▶ Exercise:
Scan the records below and say how many lines include the word "zebrafish", giving no other text.

▶ Material shown:
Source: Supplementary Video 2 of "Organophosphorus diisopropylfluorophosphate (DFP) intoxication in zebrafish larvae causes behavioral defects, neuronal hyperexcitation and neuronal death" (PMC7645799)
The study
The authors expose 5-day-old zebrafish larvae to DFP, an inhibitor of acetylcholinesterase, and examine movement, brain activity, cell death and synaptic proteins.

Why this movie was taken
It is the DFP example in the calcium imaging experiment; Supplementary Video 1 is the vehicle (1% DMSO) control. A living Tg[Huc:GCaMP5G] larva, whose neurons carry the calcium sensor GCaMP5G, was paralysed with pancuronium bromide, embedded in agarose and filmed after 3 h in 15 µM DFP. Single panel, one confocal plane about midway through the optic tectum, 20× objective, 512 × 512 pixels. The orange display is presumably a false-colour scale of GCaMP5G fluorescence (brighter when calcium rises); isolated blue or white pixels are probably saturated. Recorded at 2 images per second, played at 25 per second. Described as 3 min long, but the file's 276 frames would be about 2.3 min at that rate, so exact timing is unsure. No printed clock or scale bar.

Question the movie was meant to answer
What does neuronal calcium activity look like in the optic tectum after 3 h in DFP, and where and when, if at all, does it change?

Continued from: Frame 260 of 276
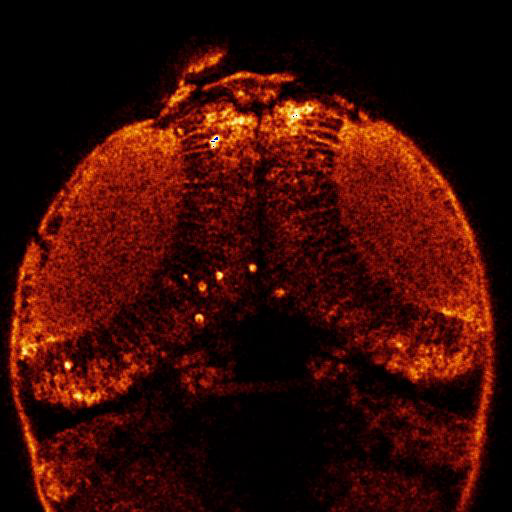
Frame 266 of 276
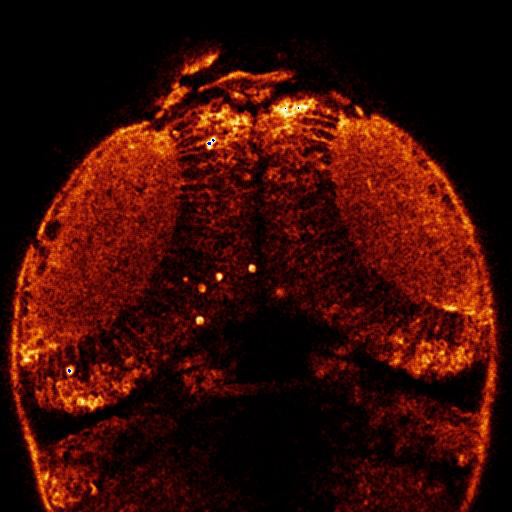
The tectum stays contained for about 3 s after the jerk: neither lobe fires a superficial volley and no wave crosses the periventricular layer, so the movement does not set off a synchronous discharge. It does again precede a local response. The rostral neuropil opposite the persistently bright caudolateral cell rises by about a quarter to a third at 261, is still raised at 262, when tissue is sharp again, and is nearly gone by 263 although the brain stays displaced. A brief calcium transient therefore fits better than a changed plane. This same patch has followed most of the larger jerks, which suggests visual input from the moving scene, or a motor-related signal.

The brain remains unsteady, with detail sharpening and blurring between frames. Unlike after 185, it does not recoil and the rostral tissue stays in view, which makes agarose slippage harder to dismiss for this jerk.

At 265–266 the central neuropil of the same lobe brightens again, by about 30% superficially, and the other neuropil rises about half as much. The sharp tissue favours weak activity in both lobes, though a slight shift in plane may add to it.

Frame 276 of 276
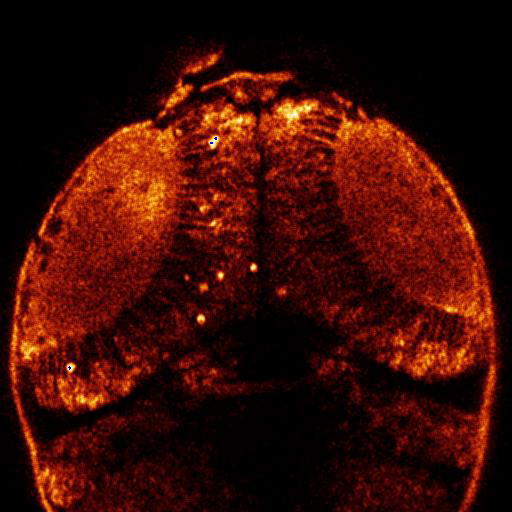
One tectal lobe, on the side of the persistently bright caudolateral cell, now fires a local burst that includes cell bodies. Calcium rises from frame 275 and is still climbing at 276, when the deep rostral neuropil has gained about three-quarters; about twenty soma-sized spots and processes in the adjacent periventricular layer brighten with it. Tissue detail is similarly sharp at 273 without this signal, so focus cannot explain it. A slight movement at 274 comes just before, but similar bursts have occurred without one.

The alignment suggests a group of tectal neurons firing together, with calcium entering their somata and dendrites, as in the opposite lobe near 222 and more weakly in this lobe at 193. The opposite lobe stays low. In untreated larvae, neighbouring tectal neurons also form spontaneous assemblies (PMC6161857), so DFP need not be the cause.

The weak rise at 266 has faded by 268 with tissue still sharp, which favours a brief calcium transient. Small movements continue, blurring cells at 269 and 274. The movie ends before this burst's decay: it shows recurrent brief events, but no sustained seizure-like discharge in this plane.

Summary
In the tectum, retinal axons drive tectal dendrites in the neuropil, while inhibition normally limits recruitment of periventricular neurons. DFP should prolong acetylcholine signalling and favour excitation, yet this tectum rests between brief bursts that end by themselves. Times are nominal.

At 42 s (frame 85) calcium surges in both superficial neuropils within 0.5 s and many periventricular somata brighten in both lobes; the signal halves in about 1 s and is gone by about 94, while two neurons peak later, near 89. A smaller bilateral volley at 124 s (frame 248) shows no clear somatic response and is followed by a local burst at 125 s. Local one-sided bursts occur throughout. Those at 96, 111 and 138 s (frames 193, 222, 276) recruit neighbouring somata; the last is still rising when the movie ends. The brain jerks caudally near 6, 33, 51–60, 81, 92 and 130 s, with smaller movements later.

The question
The movie answers partly. After 3 h in DFP, this plane shows low activity punctuated by local bursts and two synchronous, mainly superficial volleys (frames 85 and 248), the larger with broad somatic recruitment. No travelling wave and no sustained seizure-like discharge appears; frames 139–160 show the quiet state.

The vehicle recording, of the same number of frames, also has local bursts: six clear ones, near frames 74, 164, 172, 182, 224 and 232, some with a few somata. Local bursts alone are therefore not a DFP signature. It has no bilateral volley; its only two-sided rise, near frame 45, is below 10% and coincides with a slight shift. It also lacks the jerks: its position is steady to within about one pixel. Bilateral volleys with wide somatic firing, and the jerks, are what set this DFP larva apart. With one larva each, no pre-exposure state, one plane and separately scaled displays, this is a contrast and not proof of a DFP effect.

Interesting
First, both volleys peak at the same superficial depth on both sides, suggesting shared retinal or central input, but only the larger visibly recruits somata. The pattern is clear; its source is uncertain. Single cholinergic nucleus isthmi neurons can reach both tectal lobes in larvae, mostly in deeper layers, while others end superficially on their own side (PMC6557330). Recording in darkness, removing the eyes, silencing the isthmi and blocking nicotinic receptors would test this.

Second, the brain repeatedly jerks caudally, often returning slowly. After six of nine abrupt steps (frames 12, 67, 117, 162, 185 and 260), the rostral neuropil of one lobe brightens within about 1 s, more often than around randomly chosen frames, and fades while the brain is still displaced. Image motion across the retina or a motor-related signal could drive it; both reach tectum during swimming (PMC10667368). The timing is well supported, the cause is not. Spared acetylcholine may partly overcome pancuronium, but agarose slippage remains possible. Irreversible block with α-bungarotoxin, motor-nerve recording and moving the mount in darkness would separate these.

Third, a few cells, mostly on one side near the caudal midline, stay bright from frame 1 to 276, largely independent of volleys. They could be calcium-overloaded, dying or rich in sensor; the control also has a few steadily bright cells. Persistence is certain; meaning is not. A calcium-insensitive reference fluorophore and a death marker, followed over hours in both groups, would separate these.

▶ Result of this exercise:
2